Secondo quanto suggeriscono i dati di uno studio americano proveniente dalla Mayo Clinic di Rochester nel Minnesota, la durata delle malattie infiammatorie intestinali (IBD) è associata ad un aumentato rischio di colangiocarcinoma in pazienti già colpiti da colangite sclerosante primitiva.

11 APR - (Reuters Health) - Come ha spiegato Konstantinos N. Lazaridis della Mayo Clinic di Rochester, “la colangite sclerosante primitiva (PSC) è il più forte fattore di rischio noto per lo sviluppo del colangiocarcinoma (CCA), tumore maligno associato ad alta mortalità a causa della mancanza di una diagnosi precoce e delle opzioni terapeutiche molto limitate.

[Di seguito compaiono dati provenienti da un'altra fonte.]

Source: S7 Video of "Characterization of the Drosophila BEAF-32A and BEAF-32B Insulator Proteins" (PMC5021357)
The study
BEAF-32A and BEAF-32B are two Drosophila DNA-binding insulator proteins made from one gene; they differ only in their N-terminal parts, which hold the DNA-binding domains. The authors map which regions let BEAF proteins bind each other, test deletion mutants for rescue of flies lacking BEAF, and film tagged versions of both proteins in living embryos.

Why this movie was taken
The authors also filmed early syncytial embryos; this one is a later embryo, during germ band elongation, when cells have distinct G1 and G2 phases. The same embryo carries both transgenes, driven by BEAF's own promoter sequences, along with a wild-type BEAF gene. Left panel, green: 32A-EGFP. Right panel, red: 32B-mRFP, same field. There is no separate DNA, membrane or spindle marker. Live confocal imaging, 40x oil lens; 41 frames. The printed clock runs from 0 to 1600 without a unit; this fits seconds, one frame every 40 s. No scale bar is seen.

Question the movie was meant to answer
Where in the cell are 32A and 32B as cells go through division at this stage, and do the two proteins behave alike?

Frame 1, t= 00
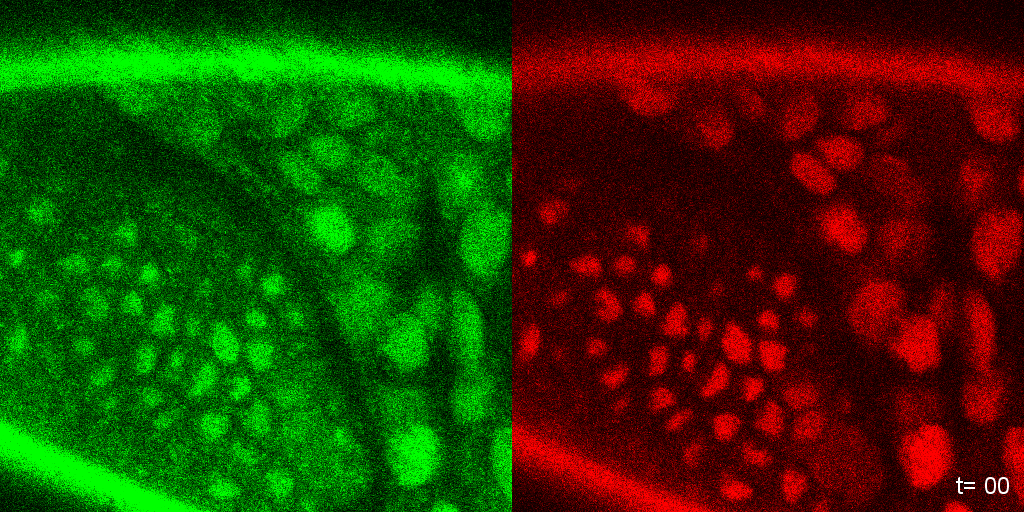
This embryo carries two insulator proteins, BEAF-32A and BEAF-32B, which share most of their sequence but have different DNA-binding domains. BEAF proteins associate with one another and bind many sites, often near promoters, where they help keep neighbouring regulatory domains apart and support gene expression. Mitosis challenges such binding: chromosomes condense, transcription stops and the nuclear envelope becomes permeable, so each protein must either stay on the chromosomes or leave and later return. By germ band elongation, divisions are asynchronous between groups of cells, so this field may catch different cycle stages.

At the start, most cells appear to be in interphase, holding both proteins in well-defined nuclei, and the same nuclei contain 32A-EGFP and 32B-mRFP. The signal fills nuclei fairly evenly, as expected for proteins spread over many sites, though unbound protein would look similar at this resolution. 32A stands out less from its surroundings, but autofluorescence could account for that, as it does for the bright embryo margin. A dark curved boundary, probably a tissue fold, separates a cluster of small nuclei from much larger ones. The small nuclei may belong to recently divided cells or another tissue. A few broad, faint patches could be cells with dispersed BEAF, or nuclei out of focus; only time will tell.

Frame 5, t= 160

In questo studio abbiamo identificato che la durata delle IBD che spesso coesistono con una PSC, è collegata allo sviluppo di CCA in questi pazienti“.
 
Lo studio
Lazaridis e colleghi hanno esaminato i dati relativi a 339 pazienti con PSC-IBD che sono stati visti tra il 2005 e il 2013; 137 pazienti avevano una colectomia e 123 pazienti hanno sviluppato CCA, come hanno scritto nel loro articolo pubblicato dal American Journal of Gastroenterology. Dopo aggiustamento dei dati per età, il modello della Cox dell’analisi univariata ha mostrato che (hazard ratio, 1.53) la colectomia e la durata delle IBD (HR, 1.37) erano risultati significativamente associati ad un aumentato rischio di CCA. Inoltre anche l’aumento del rischio di neoplasie del colon (HR, 1,52) e la colectomia per neoplasie del colon (HR, 1.62) mostravano un relativo avvicinamento alla significatività statistica. In aggiunta, nei pazienti con colectomia, al confronto con quelli con malattia refrattaria al trattamento medico, la neoplasia del colon, considerata come indicazione ad un intervento chirurgico, è stata associata ad un aumento del rischio CCA (HR, 2,91). All’analisi multivariata, la durata della IBD è rimasta significativamente associata con CCA (HR, 1.33), tuttavia, la colectomia non ha modificato la forza predittiva di questo rischio.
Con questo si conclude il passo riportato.